*DATA*.

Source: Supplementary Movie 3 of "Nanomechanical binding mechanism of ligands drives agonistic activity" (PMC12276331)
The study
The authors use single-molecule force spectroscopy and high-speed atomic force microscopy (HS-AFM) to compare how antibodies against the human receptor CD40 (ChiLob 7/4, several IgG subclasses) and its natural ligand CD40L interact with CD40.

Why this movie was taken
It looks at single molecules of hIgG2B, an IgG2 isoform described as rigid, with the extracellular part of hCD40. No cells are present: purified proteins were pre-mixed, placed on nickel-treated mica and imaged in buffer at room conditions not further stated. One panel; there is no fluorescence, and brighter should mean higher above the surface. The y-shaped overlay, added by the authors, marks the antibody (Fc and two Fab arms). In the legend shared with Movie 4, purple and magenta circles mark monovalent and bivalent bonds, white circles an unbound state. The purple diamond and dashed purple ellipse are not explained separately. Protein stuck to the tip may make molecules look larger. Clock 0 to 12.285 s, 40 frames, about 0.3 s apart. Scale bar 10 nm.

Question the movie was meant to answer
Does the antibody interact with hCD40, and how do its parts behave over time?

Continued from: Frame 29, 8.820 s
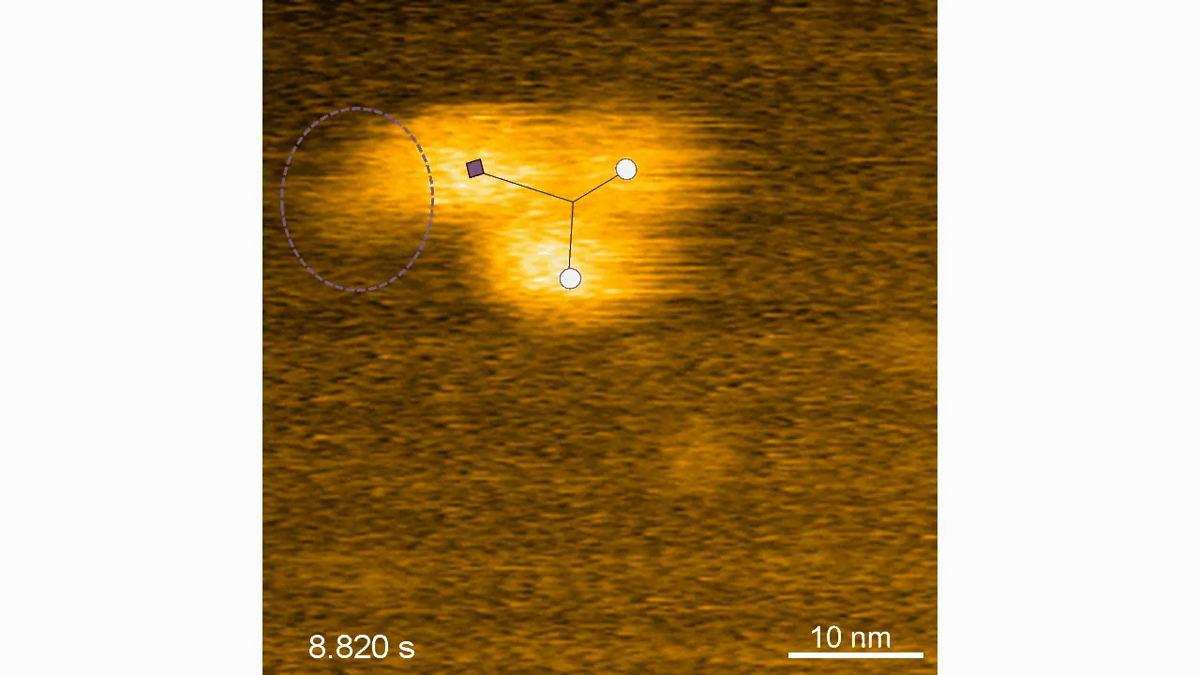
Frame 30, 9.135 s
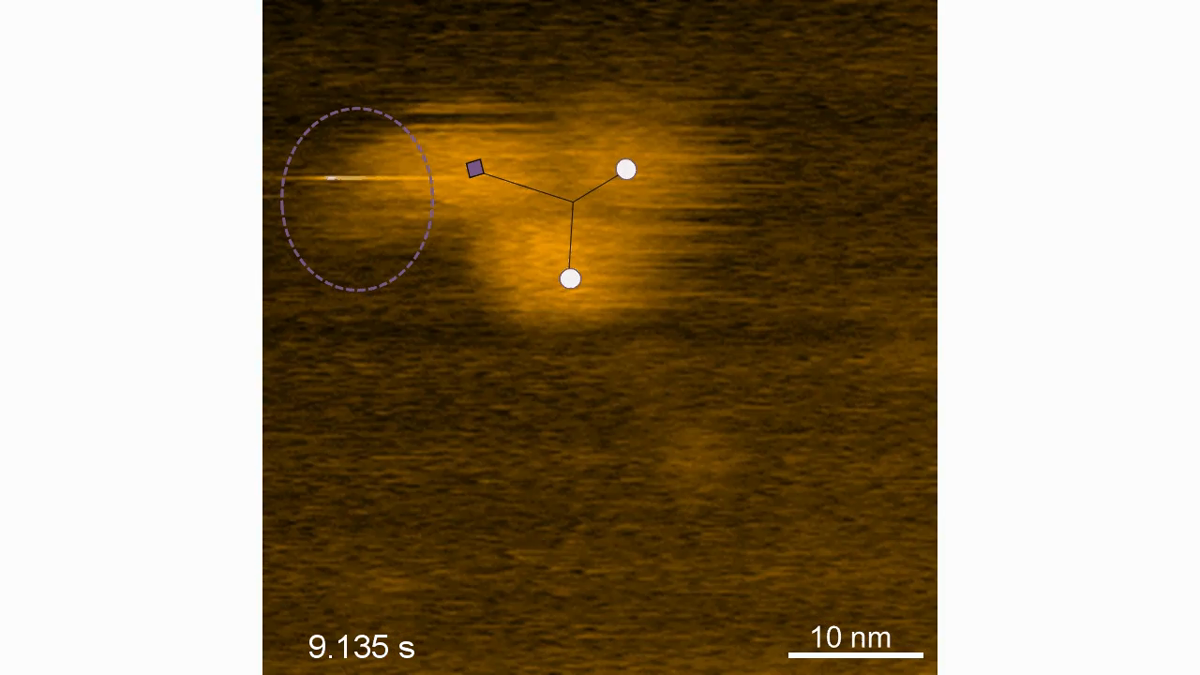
The antibody keeps its turned pose and its single CD40 contact for a fourth scan: the three lobes lie where they were, the authors' Y is unchanged, and one Fab stays marked as bound. This adds weight to a real second resting position on the mica. The whole complex looks lower, but the background darkens too as a tall spike appears, so the height scale was probably stretched, as at 1.575 s.

This time the spike crosses the CD40-like mass itself. It fills only about one scan line, a few milliseconds, and the mass continues on both sides of it and still joins the bound Fab. A loosely held part of CD40 may have briefly jumped or caught the tip, but a passing molecule or feedback glitch would look the same, so neither new binding nor release can be inferred. Dark streaks cutting the bound Fab's outer edge suggest brief disturbance there too, without lasting displacement. The presumed free Fab stays smooth, as if still held on the mica.

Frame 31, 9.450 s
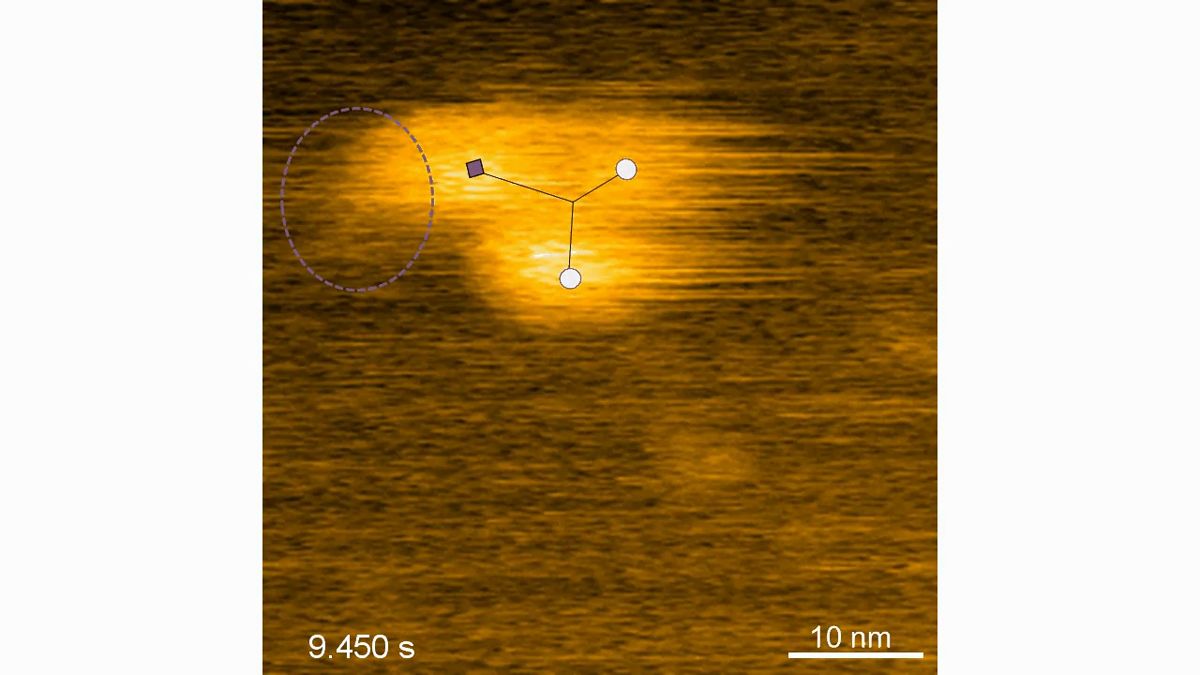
The antibody keeps its turned pose and its monovalent contact for a fifth scan: the three lobes and the authors' Y stay in place, with one Fab marked as bound. Its apparent height recovers together with the background once the spike has gone, so the previous dimming was again a height-scale effect. The dark cuts along the bound Fab's outer edge have also gone without displacing it, so that disturbance was brief.

The CD40-like mass is still joined to the bound Fab, so the spike left no visible sign of new binding or release. Its inner part merges with the Fab tip while its outer part stays low and diffuse, as expected of CD40 held at one end, though the height map doesn't identify it.

The presumed free Fab and the bound Fab now stand highest. Streaks trail several nanometres from the same side of the free Fab and the presumed Fc, making slow tip tracking more likely than both lobes wobbling together.

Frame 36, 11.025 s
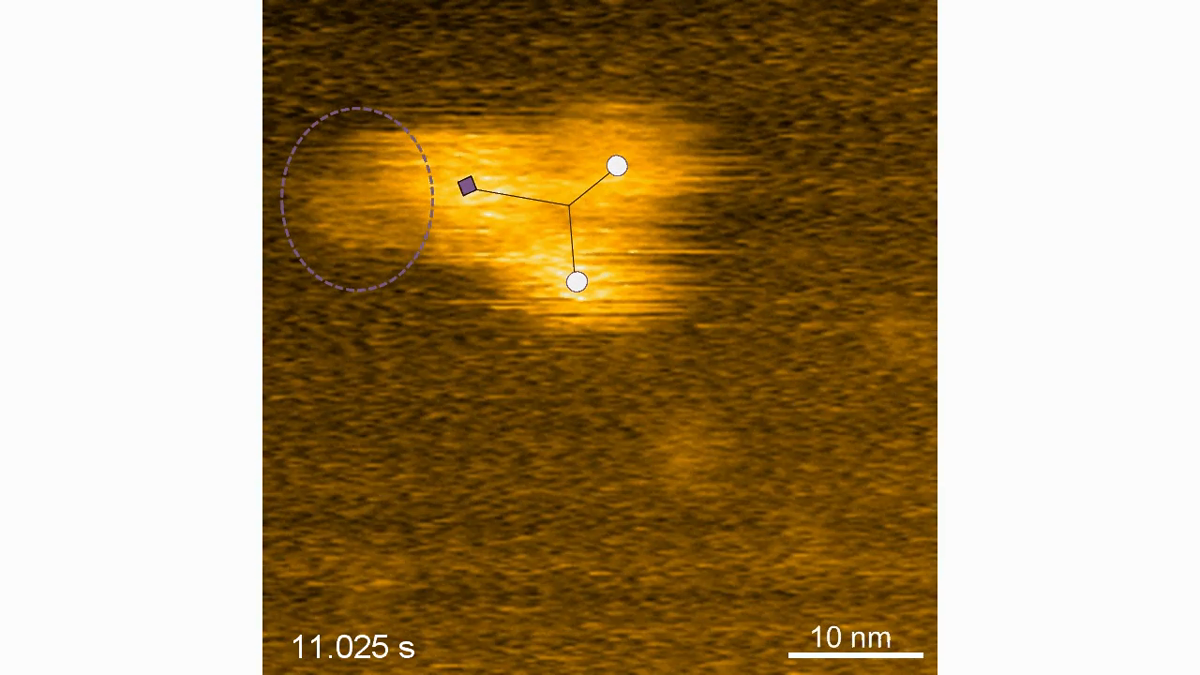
The antibody holds its turned pose until 10.710 s, about 2.5 s in all, then pivots part-way back by 11.025 s, still with CD40 at one Fab only. The bound Fab moves about 1.4 nm and the presumed free Fab shifts away from it, opposite to the slight shift of the faint surface feature, so this isn't drift. All three arms of the authors' Y turn by about 8° with the angle between the Fabs unchanged, again fitting a nearly rigid body. Stopping short of the original pose suggests a range of surface orientations, not just two.

Before the pivot, the free Fab becomes restless again from 10.080 s and its cleft from the bound arm blurs at 10.395 s, so its hold on the mica was probably loosening. However, the trailing streaks beside it and the presumed Fc shorten as the background grows grainier, suggesting altered tip tracking, which could also have prompted the turn.

The CD40-like mass spreads further into the ellipse and shifts by about 1 nm with the bound Fab, and it stays joined, so their contact survives another pivot.

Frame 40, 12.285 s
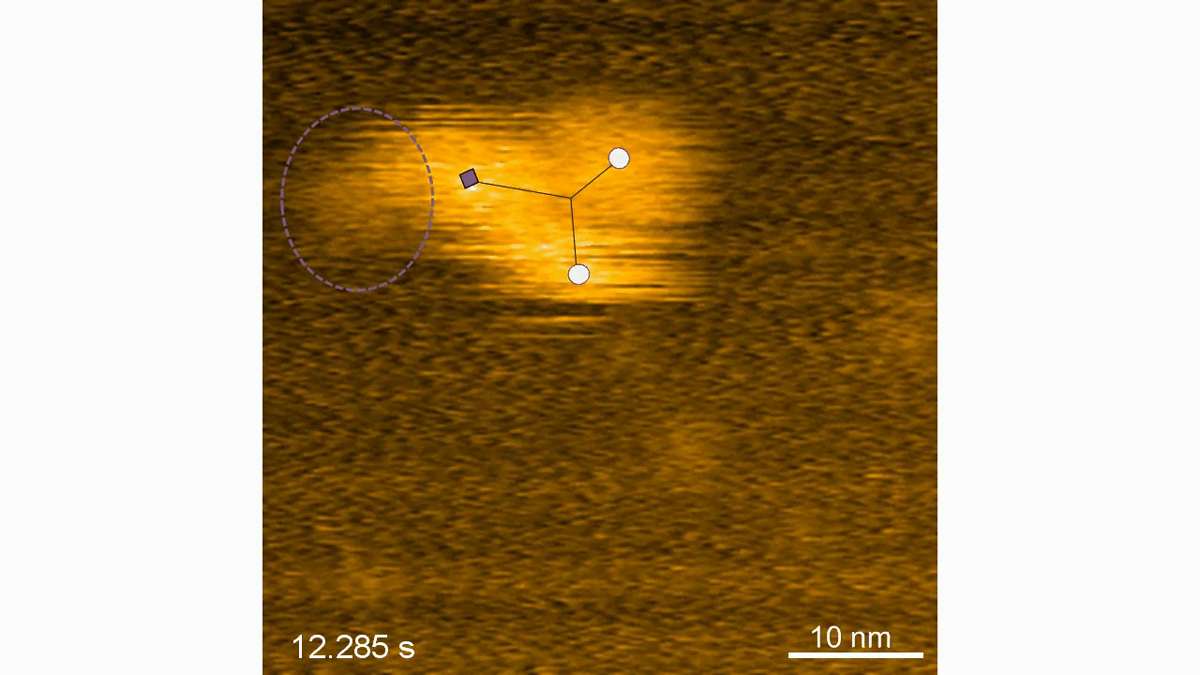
The antibody turns back to its fully turned pose, then returns, and the movie ends with CD40 still marked at one Fab and none at the other. Between 11.025 and 11.340 s all three arms of the authors' Y rotate about 8°, with the angle between the Fabs unchanged. They hold there for another scan, swing about a third of the way back by 11.970 s and regain the 11.025 s orientation by 12.285 s, while the faint surface feature stays put. Small reversible rotations of a nearly rigid body on weak surface contacts remain the best reading, though tip pushing could drive them.

The presumed free Fab streaks heavily throughout, and in the last scan it looks cut off at its outer end, with isolated streaks where it lay before. Its end probably jumped between scan lines, or the tip lost it.

The CD40-like mass dims slightly but stays joined to the bound Fab, as it has throughout. The movie therefore supports a lasting monovalent contact at one Fab tip, without the image itself proving that the partner is CD40; surface adsorption may also contribute to the apparent rigidity.

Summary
An IgG recognises antigen through the tips of its two Fab arms, which a hinge joins to Fc. Here one hIgG2B lies on mica with a lower mass, marked by the authors as its CD40, at the tip of one Fab. That monovalent contact is visible from 0 s and lasts through every scan to 12.285 s, while the other two lobes, Fc and the free Fab, stay marked unbound. Until about 5.7 s the antibody mainly drifts with the surface, and one lobe, probably the free Fab, intermittently streaks. It then makes reversible turns: from 5.985 to 6.615 s, nearly back by 6.930 s, and further at 8.190 s. It holds that pose until 10.710 s, then turns part-way back and forth until the end. At the first turn the drawn angle between the Fabs closes slightly, from about 115° to 109°; afterwards the arms turn together. In the turns at 5.985 and 8.190 s the bound Fab swings 2–2.5 nm while CD40 hardly moves at first. A nearly rigid antibody rocking on weak surface contacts, pivoting at its CD40, explains this best, although tip pushing could drive it. Dimming at 1.575 and 9.135 s was probably a height-scale effect, not dissociation.

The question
The movie answers it largely yes. A mass keeps contact with one Fab tip throughout, surviving the turns between 5.985 and 9.135 s and still joined at 12.285 s. The companion movies show how to read the markers: a circle that is never marked bound is Fc, and diamonds that change with binding are Fabs, so the diamond here marks a monovalently bound Fab. In companion Movie 4 the bond marking switches several times within 13 s; here it never changes, and no frame shows binding or release. Because the complex was pre-mixed, the movie shows a bond that lasts at least 12 s, not how it formed. Height alone can't identify CD40, nor settle which circle is Fc; the shorter drawn arm suggests the quieter lobe. For the parts, one lobe is restless, the other quieter, and the arms turn together with little hinge bending (compare 0, 6.930, 9.135 and 12.285 s).

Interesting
1. CD40 stays while its Fab swings. At 5.985 and 8.190 s the mass keeps its place as the bound arm moves, then shifts about 1 nm later. The Fab–CD40 contact may act as a joint, or CD40 may be held by the nickel-treated mica and anchor the antibody. I am confident of the contact, moderately so of the lag. Repeating this with CD40 on a fluid membrane, and with a non-binding IgG2B, would separate these.

2. The arm angles change by only about 7° during turns of roughly 10–20°. This could reflect the hinge, which might keep bound receptors close, but adsorption or the drawn overlay could impose it. My confidence is moderate for the turning and low for the hinge as cause. Blind lobe tracking in many molecules, at several tip forces, against a flexible-hinge isotype would test it.

3. The lobe that streaks repeatedly, and looks cut off at 12.285 s, is probably the unbound Fab. Having no CD40 to hold could leave it looser, or the tip may disturb it more. My confidence in a molecular cause is low. Changing scan direction, speed and force, and comparing bivalently bound antibodies, would show whether the restlessness belongs to a free arm.

*WORK INSTRUCTION*. Lines that contain the string "interact" should be copied from the material above.

*EXERCISE RESULT*.
The authors use single-molecule force spectroscopy and high-speed atomic force microscopy (HS-AFM) to compare how antibodies against the human receptor CD40 (ChiLob 7/4, several IgG subclasses) and its natural ligand CD40L interact with CD40.
Does the antibody interact with hCD40, and how do its parts behave over time?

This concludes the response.